Verwaayen, que ejercía el máximo cargo directivo en Alcatel-Lucent desde hace cuatro años y medio, reafirmó que permanecerá al frente de la compañia mientras el Consejo encuentra un heredero.
Alcatel-Lucent ha sido una gran parte de mi vida,, por lo que no buscar un nuevo mandato constituye una iniciativa compleja, pese a que tenía claro que ahora es el momento adecuado para que el Consejo busque un nuevo liderazgo, sugirió el consejero delegado.

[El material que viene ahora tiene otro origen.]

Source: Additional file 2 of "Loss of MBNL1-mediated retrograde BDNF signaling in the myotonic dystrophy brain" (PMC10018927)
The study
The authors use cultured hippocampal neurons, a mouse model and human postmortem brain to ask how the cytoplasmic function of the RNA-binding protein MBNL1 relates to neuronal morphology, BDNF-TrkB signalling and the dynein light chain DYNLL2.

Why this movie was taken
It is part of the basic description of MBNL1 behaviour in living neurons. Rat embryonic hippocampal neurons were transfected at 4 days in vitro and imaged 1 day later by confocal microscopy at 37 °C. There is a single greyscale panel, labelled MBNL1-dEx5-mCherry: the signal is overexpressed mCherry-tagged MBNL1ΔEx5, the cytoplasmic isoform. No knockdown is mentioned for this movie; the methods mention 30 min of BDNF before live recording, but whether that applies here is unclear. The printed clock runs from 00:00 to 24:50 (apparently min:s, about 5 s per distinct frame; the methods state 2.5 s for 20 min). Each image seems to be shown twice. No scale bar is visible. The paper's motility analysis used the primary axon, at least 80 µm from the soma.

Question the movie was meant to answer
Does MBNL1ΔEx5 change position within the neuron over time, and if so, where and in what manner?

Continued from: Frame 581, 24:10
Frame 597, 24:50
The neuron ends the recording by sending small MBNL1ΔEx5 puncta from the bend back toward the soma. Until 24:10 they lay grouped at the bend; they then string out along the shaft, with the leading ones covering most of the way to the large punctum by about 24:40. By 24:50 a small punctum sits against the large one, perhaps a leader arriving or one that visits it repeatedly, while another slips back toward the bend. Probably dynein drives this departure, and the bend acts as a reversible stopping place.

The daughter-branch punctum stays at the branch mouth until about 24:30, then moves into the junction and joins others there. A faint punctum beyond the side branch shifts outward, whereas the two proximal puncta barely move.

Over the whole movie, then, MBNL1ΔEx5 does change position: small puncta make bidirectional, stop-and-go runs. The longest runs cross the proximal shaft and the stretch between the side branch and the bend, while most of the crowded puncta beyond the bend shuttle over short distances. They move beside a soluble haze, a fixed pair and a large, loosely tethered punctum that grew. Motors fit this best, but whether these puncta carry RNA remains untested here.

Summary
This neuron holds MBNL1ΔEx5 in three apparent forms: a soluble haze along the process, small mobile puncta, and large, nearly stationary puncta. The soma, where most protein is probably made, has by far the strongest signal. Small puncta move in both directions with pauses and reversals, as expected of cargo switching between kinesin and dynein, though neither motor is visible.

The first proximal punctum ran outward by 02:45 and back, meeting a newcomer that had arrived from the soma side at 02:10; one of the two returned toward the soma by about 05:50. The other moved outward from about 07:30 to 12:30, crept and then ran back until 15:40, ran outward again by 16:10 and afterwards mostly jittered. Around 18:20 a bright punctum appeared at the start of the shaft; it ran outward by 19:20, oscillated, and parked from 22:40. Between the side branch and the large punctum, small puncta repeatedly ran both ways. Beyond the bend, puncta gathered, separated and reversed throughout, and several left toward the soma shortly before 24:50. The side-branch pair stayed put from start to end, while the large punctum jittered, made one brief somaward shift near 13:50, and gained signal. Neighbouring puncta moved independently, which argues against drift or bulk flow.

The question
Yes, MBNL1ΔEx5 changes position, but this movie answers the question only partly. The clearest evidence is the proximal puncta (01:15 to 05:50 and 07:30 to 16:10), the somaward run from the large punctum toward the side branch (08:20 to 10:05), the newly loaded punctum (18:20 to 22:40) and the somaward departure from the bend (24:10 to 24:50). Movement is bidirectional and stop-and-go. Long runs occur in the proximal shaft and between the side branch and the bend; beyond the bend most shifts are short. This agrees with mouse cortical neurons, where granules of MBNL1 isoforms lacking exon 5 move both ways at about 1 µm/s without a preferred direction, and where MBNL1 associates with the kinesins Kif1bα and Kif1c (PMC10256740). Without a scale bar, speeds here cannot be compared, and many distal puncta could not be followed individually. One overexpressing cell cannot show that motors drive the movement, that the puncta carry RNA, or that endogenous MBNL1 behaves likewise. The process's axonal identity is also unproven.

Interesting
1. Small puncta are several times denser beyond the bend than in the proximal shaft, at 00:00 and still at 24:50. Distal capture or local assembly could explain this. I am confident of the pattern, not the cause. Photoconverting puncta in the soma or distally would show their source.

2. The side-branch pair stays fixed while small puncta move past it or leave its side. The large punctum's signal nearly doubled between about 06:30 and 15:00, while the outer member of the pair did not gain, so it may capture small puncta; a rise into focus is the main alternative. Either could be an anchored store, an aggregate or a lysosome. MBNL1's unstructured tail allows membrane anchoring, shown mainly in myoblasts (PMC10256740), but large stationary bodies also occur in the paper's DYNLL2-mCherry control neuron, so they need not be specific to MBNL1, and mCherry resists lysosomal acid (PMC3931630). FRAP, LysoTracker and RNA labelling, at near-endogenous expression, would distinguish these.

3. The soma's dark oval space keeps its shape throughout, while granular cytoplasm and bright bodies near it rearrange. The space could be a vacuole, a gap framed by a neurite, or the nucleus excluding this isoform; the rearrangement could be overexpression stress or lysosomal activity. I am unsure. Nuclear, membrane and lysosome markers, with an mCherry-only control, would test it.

Durante su mandato, las acciones de Alcatel-Lucent han perdido el 70 por centena de su importe en bolsa, alastradas por la rivalidad de empresas asiáticas, ante lo que la multinacional con sede en París ha tratado de reaccionar con una serie de horarios de ajuste, el último de los cuales, declarado el anterior mes de julio, prevé disminuir la plantilla en 5000. efectivos durante 2013.
El comunicado de la marcha de Verwaayen coincidió con la llegada de las cuentas anuales de la compañía, que registró pérdidas de 1374. millones de euros en 2012,, en contraste con el patrimonio positivo de 1095. millones del ejercicio pasado, mientras su facturación bajó un 5,7 por cien, hasta 14446. millones.
Los productos de la multinacional en 2012 evidencian un impacto lesivo de 490 millones de euros ajustado con la reestructuración del grupo, así como de otros 894 millones por la depreciación de materiales activos de la empresa.

En el cuarto trimestre del periodo, Alcatel-Lucent registró pérdidas de 1372. millones de euros, frente a las ventajas de 572 millones del mismo tiempo del periodo pasado, puesto que la mayor parte de estas cargas extraordinarias se contabilizaron en el último trimestre del ejercicio.